*Material provided:*
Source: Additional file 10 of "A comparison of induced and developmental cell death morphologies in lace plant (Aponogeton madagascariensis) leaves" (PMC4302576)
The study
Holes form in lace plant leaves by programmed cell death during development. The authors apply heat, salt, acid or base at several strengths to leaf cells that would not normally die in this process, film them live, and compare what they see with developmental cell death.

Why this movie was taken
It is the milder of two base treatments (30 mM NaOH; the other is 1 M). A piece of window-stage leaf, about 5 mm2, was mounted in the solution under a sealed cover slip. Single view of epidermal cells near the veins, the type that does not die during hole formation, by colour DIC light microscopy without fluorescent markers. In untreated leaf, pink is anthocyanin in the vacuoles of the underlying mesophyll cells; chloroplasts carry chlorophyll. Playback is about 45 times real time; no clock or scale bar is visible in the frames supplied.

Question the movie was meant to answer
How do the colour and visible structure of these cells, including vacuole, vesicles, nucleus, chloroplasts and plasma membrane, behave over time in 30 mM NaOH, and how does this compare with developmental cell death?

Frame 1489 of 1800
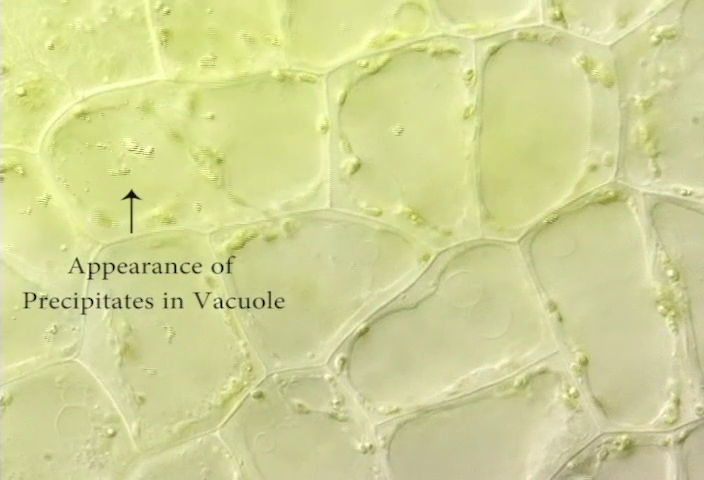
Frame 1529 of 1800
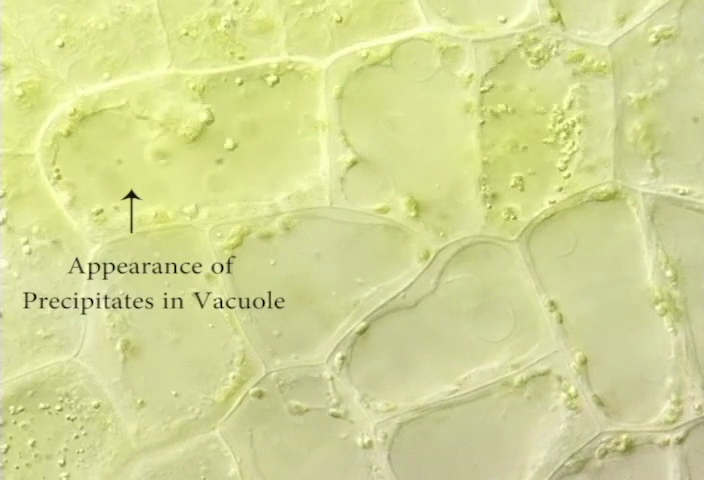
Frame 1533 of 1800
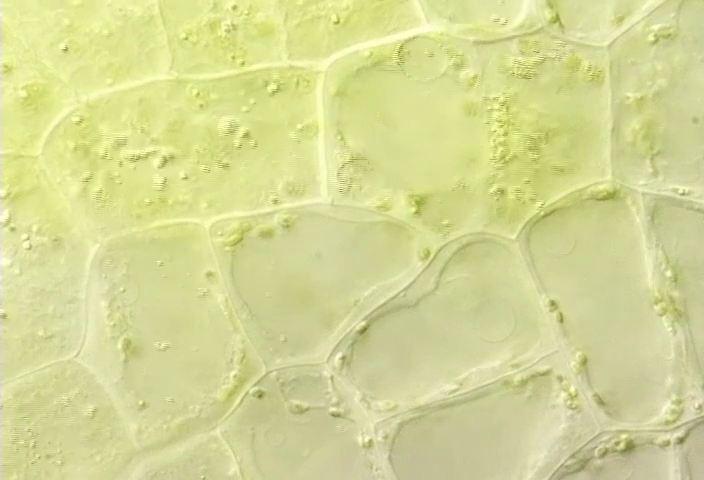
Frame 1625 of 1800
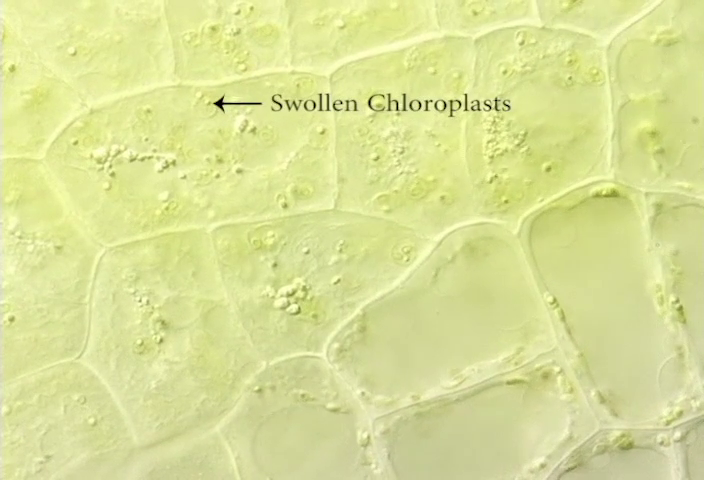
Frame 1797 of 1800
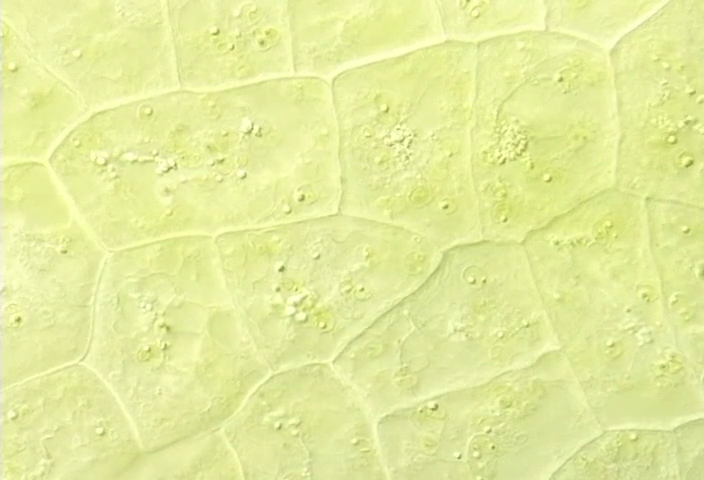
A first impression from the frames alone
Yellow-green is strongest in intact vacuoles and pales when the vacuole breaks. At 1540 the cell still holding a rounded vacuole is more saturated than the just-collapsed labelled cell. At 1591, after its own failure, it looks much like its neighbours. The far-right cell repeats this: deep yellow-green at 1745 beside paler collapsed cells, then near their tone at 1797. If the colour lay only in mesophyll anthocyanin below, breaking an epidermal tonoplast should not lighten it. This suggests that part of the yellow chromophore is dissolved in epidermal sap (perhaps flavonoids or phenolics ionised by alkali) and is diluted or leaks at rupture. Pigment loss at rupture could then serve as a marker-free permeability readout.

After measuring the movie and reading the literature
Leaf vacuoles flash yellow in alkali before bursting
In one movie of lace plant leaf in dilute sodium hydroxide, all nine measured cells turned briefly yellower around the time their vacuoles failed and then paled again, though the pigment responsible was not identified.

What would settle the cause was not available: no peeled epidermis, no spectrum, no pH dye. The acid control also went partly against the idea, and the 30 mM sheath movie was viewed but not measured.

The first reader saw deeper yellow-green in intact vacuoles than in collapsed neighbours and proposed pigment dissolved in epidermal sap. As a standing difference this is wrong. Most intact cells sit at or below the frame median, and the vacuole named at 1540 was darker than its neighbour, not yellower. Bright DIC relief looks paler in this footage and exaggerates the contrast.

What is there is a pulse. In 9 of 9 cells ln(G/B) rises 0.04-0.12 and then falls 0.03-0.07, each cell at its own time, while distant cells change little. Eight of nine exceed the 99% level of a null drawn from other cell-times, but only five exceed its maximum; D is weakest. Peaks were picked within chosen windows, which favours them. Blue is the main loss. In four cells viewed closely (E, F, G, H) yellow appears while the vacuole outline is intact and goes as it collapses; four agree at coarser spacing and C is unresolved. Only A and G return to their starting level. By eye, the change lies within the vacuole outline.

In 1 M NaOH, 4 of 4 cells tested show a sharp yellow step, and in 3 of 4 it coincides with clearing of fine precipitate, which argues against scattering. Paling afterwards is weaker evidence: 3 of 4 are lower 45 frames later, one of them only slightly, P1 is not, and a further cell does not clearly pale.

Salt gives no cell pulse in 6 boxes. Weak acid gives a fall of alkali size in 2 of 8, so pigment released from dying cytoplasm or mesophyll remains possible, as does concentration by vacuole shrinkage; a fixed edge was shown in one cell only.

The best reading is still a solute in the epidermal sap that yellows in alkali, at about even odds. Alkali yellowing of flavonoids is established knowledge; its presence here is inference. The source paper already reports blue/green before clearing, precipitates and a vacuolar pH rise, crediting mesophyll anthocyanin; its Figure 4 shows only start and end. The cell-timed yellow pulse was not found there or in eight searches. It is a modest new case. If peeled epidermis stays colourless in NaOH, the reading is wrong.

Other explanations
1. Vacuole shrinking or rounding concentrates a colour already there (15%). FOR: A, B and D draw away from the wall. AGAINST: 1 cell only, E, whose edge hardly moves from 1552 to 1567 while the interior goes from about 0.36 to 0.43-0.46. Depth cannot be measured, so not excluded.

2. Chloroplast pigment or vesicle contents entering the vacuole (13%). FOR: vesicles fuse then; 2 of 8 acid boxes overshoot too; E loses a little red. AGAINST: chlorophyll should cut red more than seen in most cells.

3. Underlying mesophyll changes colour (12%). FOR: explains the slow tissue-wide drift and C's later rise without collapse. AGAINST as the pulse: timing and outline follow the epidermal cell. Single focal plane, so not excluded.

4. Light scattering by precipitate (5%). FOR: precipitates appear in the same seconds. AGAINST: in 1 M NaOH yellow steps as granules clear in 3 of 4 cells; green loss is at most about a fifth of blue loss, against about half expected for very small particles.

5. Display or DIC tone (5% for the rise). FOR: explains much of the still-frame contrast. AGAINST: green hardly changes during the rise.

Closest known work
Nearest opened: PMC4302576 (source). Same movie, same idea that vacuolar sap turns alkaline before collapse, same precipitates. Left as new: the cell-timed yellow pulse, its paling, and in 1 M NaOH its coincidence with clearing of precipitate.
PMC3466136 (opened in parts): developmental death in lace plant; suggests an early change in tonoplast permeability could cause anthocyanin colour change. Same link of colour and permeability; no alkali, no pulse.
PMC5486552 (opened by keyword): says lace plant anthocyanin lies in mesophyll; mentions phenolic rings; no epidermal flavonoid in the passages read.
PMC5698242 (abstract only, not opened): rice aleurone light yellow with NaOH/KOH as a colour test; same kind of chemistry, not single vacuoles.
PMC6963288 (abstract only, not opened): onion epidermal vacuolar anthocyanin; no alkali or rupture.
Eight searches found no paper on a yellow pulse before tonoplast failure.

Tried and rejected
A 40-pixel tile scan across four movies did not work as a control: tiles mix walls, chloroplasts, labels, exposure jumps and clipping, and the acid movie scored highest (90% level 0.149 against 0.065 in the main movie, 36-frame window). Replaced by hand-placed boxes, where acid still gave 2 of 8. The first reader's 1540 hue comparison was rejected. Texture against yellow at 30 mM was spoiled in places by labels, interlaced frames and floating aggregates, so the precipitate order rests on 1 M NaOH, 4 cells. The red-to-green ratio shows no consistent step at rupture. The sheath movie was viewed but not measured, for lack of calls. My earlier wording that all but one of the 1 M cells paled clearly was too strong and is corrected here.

*What you are asked to do:* Check the data line by line and report how many lines contain "leaves" as a word or string, giving nothing besides the number.

*Exercise output:* 2